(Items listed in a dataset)
__________________________________________________
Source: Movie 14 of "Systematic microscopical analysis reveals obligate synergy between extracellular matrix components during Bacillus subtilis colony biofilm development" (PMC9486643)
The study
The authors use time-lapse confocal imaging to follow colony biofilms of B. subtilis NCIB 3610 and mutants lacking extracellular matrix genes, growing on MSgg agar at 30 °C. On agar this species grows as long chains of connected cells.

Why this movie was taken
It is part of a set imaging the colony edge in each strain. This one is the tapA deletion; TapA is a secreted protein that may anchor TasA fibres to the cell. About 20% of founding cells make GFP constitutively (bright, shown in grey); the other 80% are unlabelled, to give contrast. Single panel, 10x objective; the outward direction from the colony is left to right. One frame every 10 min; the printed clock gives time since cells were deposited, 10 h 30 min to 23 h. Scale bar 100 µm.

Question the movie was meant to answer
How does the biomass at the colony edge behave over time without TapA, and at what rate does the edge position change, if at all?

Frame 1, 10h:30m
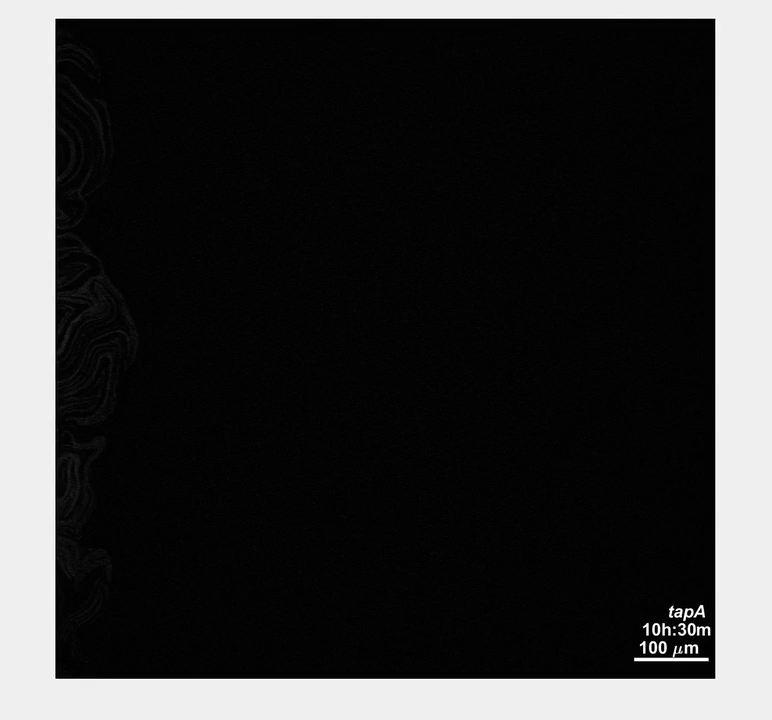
The tapA colony edge is a thin front of folded cell chains beginning to spread over bare agar. In B. subtilis, cells committed to biofilm growth shut down motility and separation, so daughters stay joined end to end. As every cell elongates, the chain lengthens throughout, and because its neighbours and friction with the agar confine it, it buckles into loops. That folding is visible here: GFP-labelled lineages form parallel, curving strands, while the dark gaps between them probably hold unlabelled sibling chains. The outermost strands run along the margin and turn back inward, with few free ends, so the edge is a row of rounded lobes reaching up to about 110 µm into the field, with clefts between them. The agar beyond is empty, with no detectable labelled cells ahead of the front.

The strands are faint, which suggests a biomass only one or a few cells thick, though exposure could contribute.

In wild type, exopolysaccharide, TasA fibres and the BslA surface coat bind chains together; exopolysaccharide also helps draw water from the agar, which can aid spreading. Without TapA, TasA fibre assembly or anchoring should be impaired while exopolysaccharide genes remain intact. The movie tests whether such an edge advances steadily, stalls or retreats.

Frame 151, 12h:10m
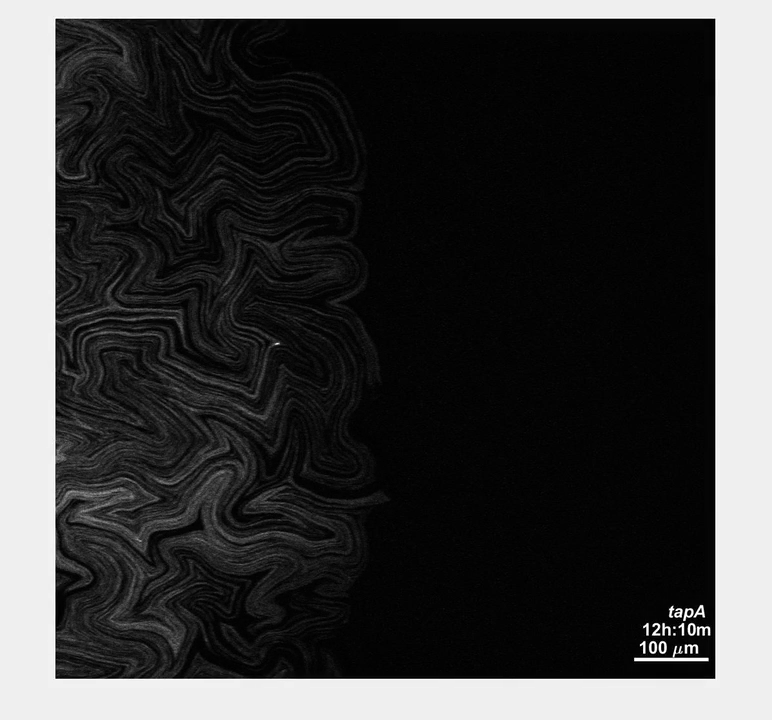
The tapA edge advances quickly and steadily, so losing TapA does not stall spreading at this stage. The leading cells move from about 110 to 440 µm into the field in 100 min, roughly 3.3 µm/min, and the margin as a whole averages about 3.5 µm/min, with no pause or retreat.

Growth at the rim alone does not drive this. One unusually bright cell or cluster, starting about 120 µm behind the leading lobes, travels outward at about 3 µm/min and lags the edge by only 20 to 30 µm more after 90 min. Chains farther back move more slowly: by 12h:00m, speed falls from just over 3 µm/min in the outermost 100 µm to about 1.5 µm/min some 350 µm behind the margin. The biomass therefore stretches outward as it advances. Probably each elongating chain adds length, so speed accumulates toward the margin; osmotic swelling from exopolysaccharide could add to it, but the movie cannot separate the two.

Chains stay side by side as they move, while their loops sharpen into zigzags, as expected when confined filaments lengthen and buckle. Interior GFP also rises overall, suggesting thickening behind a still-thin front.

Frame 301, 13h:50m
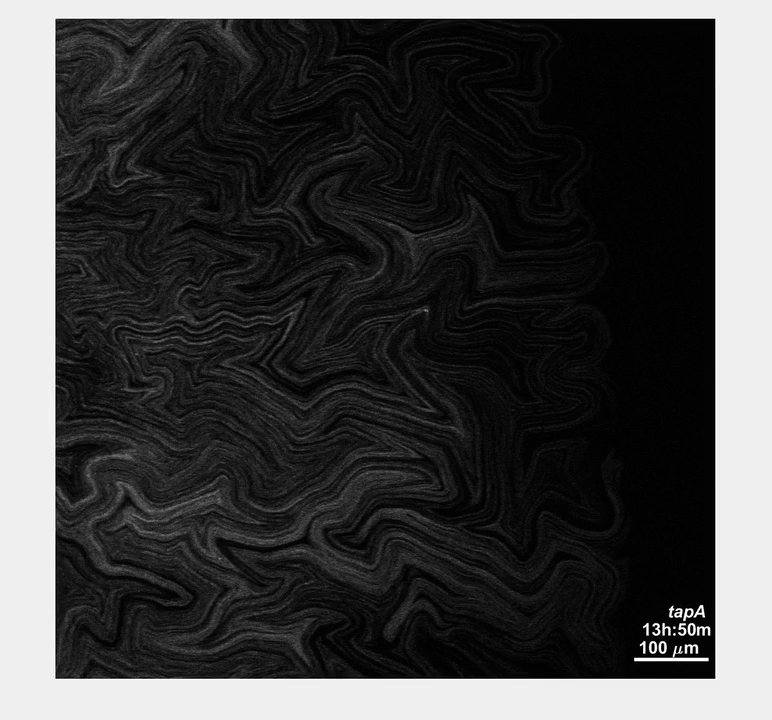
The tapA edge keeps advancing at about 3.2 µm/min, at most about a tenth slower than before, and its lobes reach roughly 730 to 770 µm into the field. The bright cell followed earlier slows from about 2.8 to 1.6 µm/min, and its distance to the margin grows from about 120 to 240 µm. A second bright spot deeper in the colony moves only about 1.1 µm/min.

Speed also falls at each fixed place: chains about 150 µm into the field drop from 1.8 to 0.55 µm/min. Yet chains about 275 µm behind the moving margin travel at roughly half the edge's speed both early and late in this interval. The stretching zone therefore seems to travel with the front, probably because elongation along the agar is strongest in younger biomass. The outer band doubles in width in about 100 min, a plausible growth time, though swelling could contribute.

Neighbouring strands stay aligned while their folds are carried outward and reshaped. A spur that led the front bends sideways along the margin and is nearly overtaken.

Interior GFP now alternates between bright and dim frames, but its brighter frames keep rising. The bare agar dims along with the cells, so the dips are probably detection changes and do not show that thickening has stopped.

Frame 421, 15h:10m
__________________________________________________
◆ **About this task**
Using the data above, output the line that has "Why this movie was taken", the line that has "The strands are", and whatever lines fall between, each exactly as it stands and without pictures.

◆ **Response to this task**
Why this movie was taken
It is part of a set imaging the colony edge in each strain. This one is the tapA deletion; TapA is a secreted protein that may anchor TasA fibres to the cell. About 20% of founding cells make GFP constitutively (bright, shown in grey); the other 80% are unlabelled, to give contrast. Single panel, 10x objective; the outward direction from the colony is left to right. One frame every 10 min; the printed clock gives time since cells were deposited, 10 h 30 min to 23 h. Scale bar 100 µm.

Question the movie was meant to answer
How does the biomass at the colony edge behave over time without TapA, and at what rate does the edge position change, if at all?

Frame 1, 10h:30m
The tapA colony edge is a thin front of folded cell chains beginning to spread over bare agar. In B. subtilis, cells committed to biofilm growth shut down motility and separation, so daughters stay joined end to end. As every cell elongates, the chain lengthens throughout, and because its neighbours and friction with the agar confine it, it buckles into loops. That folding is visible here: GFP-labelled lineages form parallel, curving strands, while the dark gaps between them probably hold unlabelled sibling chains. The outermost strands run along the margin and turn back inward, with few free ends, so the edge is a row of rounded lobes reaching up to about 110 µm into the field, with clefts between them. The agar beyond is empty, with no detectable labelled cells ahead of the front.

The strands are faint, which suggests a biomass only one or a few cells thick, though exposure could contribute.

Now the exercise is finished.